= Cencio II Frangipane =

Roman nobleman of the Frangipani family

Cencius II or Cencio II Frangipane was the son of either of Cencio I or of John, a brother of one Leo. He was the principal representative of the Frangipani family of Rome in the early twelfth century.

One night in 1118, he interrupted the College of Cardinals in Santa Maria in Pallara sul Palatino, near his castle, and arrested the newly elected Pope Gelasius II and some of his followers. Popular opinion turned so against him, however, that he was forced to release the pope. In that one night, however, the whole relationship between the Frangipani and the Gregorian reformers broke down. In Spring 1121, Pope Callistus II destroyed the Frangipani fortress in Rome and prohibited its reconstruction.

In 1124, in alliance with Cardinal Aimerico of Santa Maria Nova, the papal chancellor and leader of the French reform party, Cencio forced the election of Honorius II. In 1125, the pope granted him the county of Ceccano and from there he sacked the Abbey of Montecassino. In 1128, Cencio and Aimerico together travelled to the court of Count Roger II of Sicily to invest him with the Duchy of Apulia from the pope.
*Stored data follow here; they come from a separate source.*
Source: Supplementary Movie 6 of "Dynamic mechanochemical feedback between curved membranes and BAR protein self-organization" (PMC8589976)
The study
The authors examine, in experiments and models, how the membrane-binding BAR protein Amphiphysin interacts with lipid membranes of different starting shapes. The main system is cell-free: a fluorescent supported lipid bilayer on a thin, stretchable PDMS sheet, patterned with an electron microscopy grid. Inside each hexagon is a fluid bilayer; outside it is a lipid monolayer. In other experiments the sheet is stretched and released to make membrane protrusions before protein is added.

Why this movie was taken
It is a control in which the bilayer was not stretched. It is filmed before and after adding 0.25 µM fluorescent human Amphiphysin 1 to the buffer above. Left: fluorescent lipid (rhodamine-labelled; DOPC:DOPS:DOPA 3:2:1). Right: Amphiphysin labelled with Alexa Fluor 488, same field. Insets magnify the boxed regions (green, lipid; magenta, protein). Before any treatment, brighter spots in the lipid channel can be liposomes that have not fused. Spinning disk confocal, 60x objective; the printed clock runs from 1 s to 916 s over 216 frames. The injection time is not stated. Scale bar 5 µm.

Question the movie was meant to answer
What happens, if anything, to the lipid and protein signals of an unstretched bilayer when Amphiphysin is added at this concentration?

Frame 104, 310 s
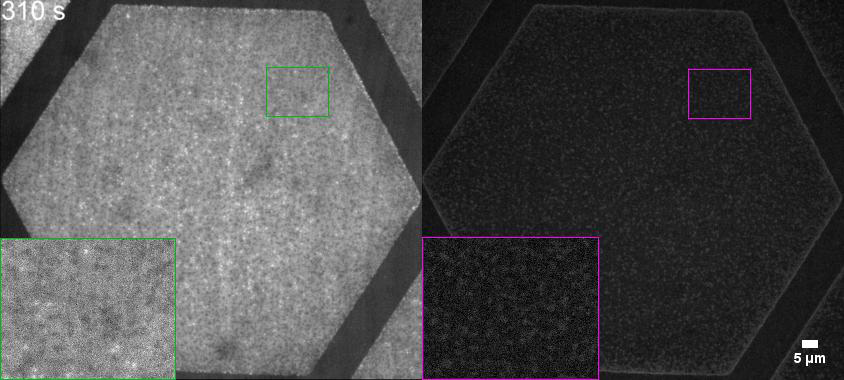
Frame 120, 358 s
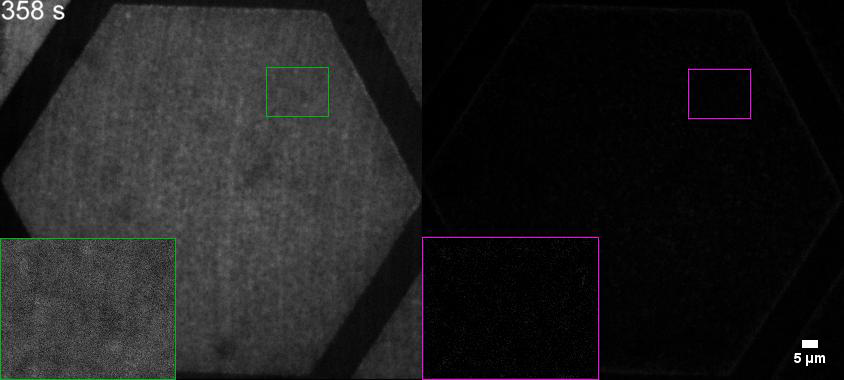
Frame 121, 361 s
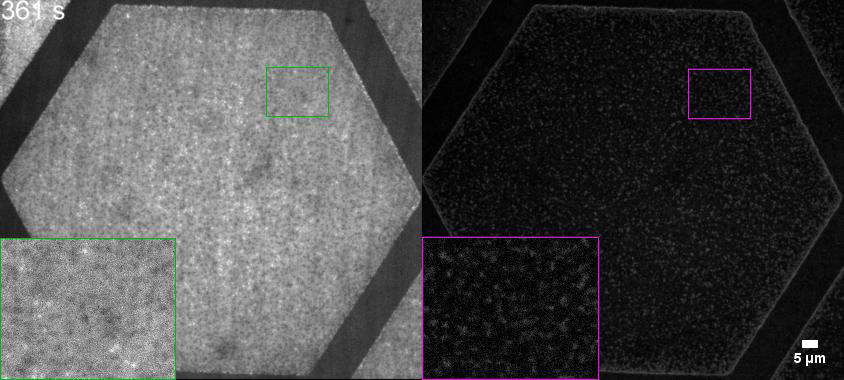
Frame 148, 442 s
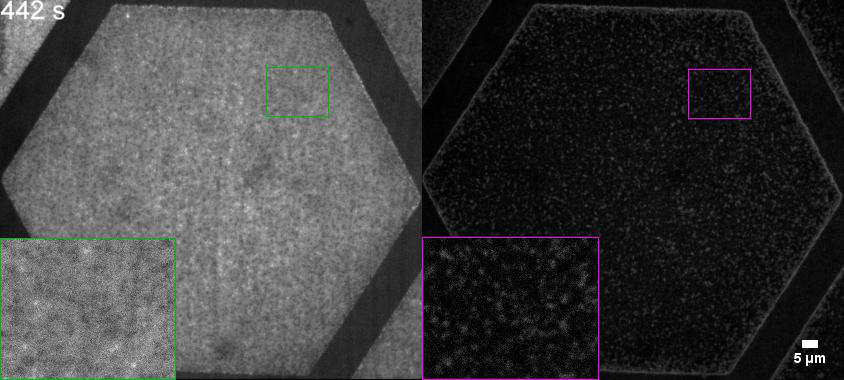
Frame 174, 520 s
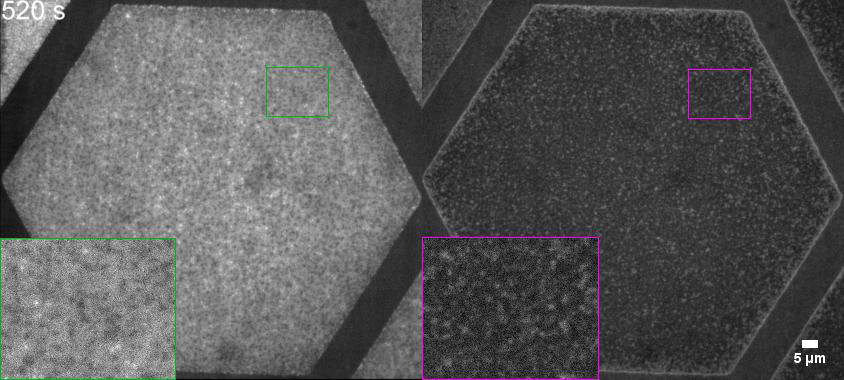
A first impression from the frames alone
Amphiphysin first clusters at fixed lipid-dim spots that existed before injection, not at liposome-like spots. A curvature-sensing N-BAR protein would be expected to prefer ready-made curved liposomes. Instead, the first resolved puncta (310 to 361 s) fall preferentially on fine dim lipid spots, avoid the bright ones and hold their places for minutes. This is the spatial association recorded in the notes. Inference: small gaps, thin places or poorly packed lipid admit the amphipathic helices and act as nucleation sites, so the 'flat' control is not uniform to the protein. Alternatives: rhodamine lipid may quench or accept energy from Alexa 488, so protein looks brighter where lipid is sparse; a small offset in focus or registration between channels; support roughness.

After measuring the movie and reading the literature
Protein first collects where lipid looks faint
In one movie of an unstretched artificial membrane, the membrane-bending protein Amphiphysin first gathered at fixed spots that were already faint in the lipid image, these spots then became fainter, and by the end the protein was brightest at lipid-bright, liposome-like spots.

What speaks against generality comes first: this is one field in one movie. Neither of two other two-channel Amphiphysin movies shows it. Movie 14, at the same concentration, is near zero early, and Movie 9 is positive. Both were stretched, which is said to absorb liposomes, and no second unstretched two-channel movie exists. An apparent weak repeat in Movie 14 proved to be the drawn box outline.

Within the main movie the observation is strong. Amphiphysin seeks curved membrane, so liposomes lying on the bilayer might be expected to catch it first. Instead, 288 of 289 lipid-dim spots carried above-average protein early, and 261 of 277 lipid-bright spots carried less than average. The fine textures anticorrelate at about -0.6 after removal of a constant 1.5-pixel offset, against 0.03 for shifted images. The puncta stay in place for minutes. While unbound protein filled the field, the lipid pattern was absent from the protein channel, so a fixed shadow is not the cause.

The preference is temporary. The correlation weakens smoothly until 544 s and is positive when filming resumes at 850 s; 222 of 277 bright spots were already above average in frames 166-182, and 275 at the end.

The lipid responds too. Its contrast is steady until protein binds, then grows by about a third. At equal starting depth, dim spots lose 1.6 percentage points more lipid signal per standard deviation of early protein, with almost no such effect before binding. Bright spots gain contrast as well, so part of this change is general and refocusing may contribute.

The best explanation is that incomplete, thin or loosely packed spots, or gaps between unfused liposomes, take up protein early and are opened further by it. That they are defects, and that the inserting helix matters, is untested. Dye quenching gives the right sign but not, by itself, the protein-linked lipid loss; it could not be excluded because the display hides the camera zero. Support relief with a focus difference also remains possible.

The authors report only bright and dark spots, read as tearing, above 5 uM. In review they conceded that Amphiphysin may interact with small deformations of flat bilayer. Figures 1 and 3 do not show this control; Supplementary Figure 2e,f was unavailable. Alpha-synuclein was already said to bind supported-bilayer defects at low dose. This is therefore a new case of a known kind; the later switch and the lipid loss are the less expected parts.

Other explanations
(1) Rhodamine quenching of Alexa 488 (FRET), about 12%. For: right sign and timing. Against: lipid varies only about 6% per sd and quenching cannot change protein signal by a larger fraction; the visible protein contrast looks larger, but the black level is unknown and two calibration attempts disagreed, so not excluded. It does not by itself give protein-linked lipid loss, and the same dyes give no negative sign in Movies 9 and 14. (2) Support relief plus channel focus difference or refocusing, about 18%. For: PDMS is rough, focus was adjusted by hand, bright spots gain contrast too, and the pattern is movie-specific. Against: bulk frames show no imprint; fine and mid-scale lipid contrast grow alike (1.04 to 1.34, 0.91 to 1.20); dim spots of equal depth differ by protein. Not excluded. (3) Dim spots are normal bilayer between liposomes that hide or delay binding, about 15%. For: authors attribute heterogeneity largely to vesicles on top; would vanish after stretch, as in Movie 14. Against: protein is graded to the dimmest sites and average lipid is below average in protein. (4) Chance, misregistration or drawn overlays: excluded in the main movie by shifted images, constant offset and box-free regions.

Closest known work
PMC8291482 (opened at passages) is nearest: alpha-synuclein, another helix-inserting protein, on supported bilayers; below 1 nM the images indicate binding to defects, and binding is cooperative. Same: early or low-dose binding at defects of a supported bilayer. What is left as new: an N-BAR protein, a site-by-site lipid comparison, the later switch to bright spots, and protein-linked lipid loss. PMC8589976 (opened, source): concedes interaction with irregularities, reports tearing only above 5 uM. PMC11799418 (opened at passages): endophilin B1 permeabilises charged liposomes, more with lipids that promote packing defects; no spatial map. PMC6219572, PMC9091223, PMC4614383 (search openings only): N-BAR helix depth, curvature kinetics, cooperative tube assembly; no bilayer-site comparison seen there.

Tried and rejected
Movie 14 as a weak repeat: rejected, box-outline artefact. Chance and misregistration. Fixed lipid imprint in the protein channel. Regression to the mean for lipid loss: dim sites chosen on frames 1-15, baseline 23-75; regression, permutation, bootstrap and pre-binding control. Flicker calibration of the protein black level: inconsistent, not used. First test of other movies searched too small an offset; checks still contained box outlines; a check replaces all. Dark-band correlations reflect gradients, dropped. The gap from 544 to 850 s hides the moment of sign reversal.

Cencio later fell out with Aimerico. On 14 February 1130, Aimerico's candidate, Innocent II, was elected pope, but immediately opposed by the Roman nobility, including Cencio, who sent a letter dated 18 May to Lothair of Supplinburg, King of Germany, asking him to support the antipope Anacletus II. Cencio was exiled from the city for the next three years until his return on 4 June 1133 to be present at Lothair's imperial coronation.

==Sources==
- Caravale, Mario (ed). Dizionario Biografico degli Italiani: L Francesco I Sforza – Gabbi. Rome, 1998.
- Gregorovius, Ferdinand. Rome in the Middle Ages Vol. IV. trans. Annie Hamilton. 1905.
- Norwich, John Julius. The Normans in the South 1016-1130. Longmans: London, 1967.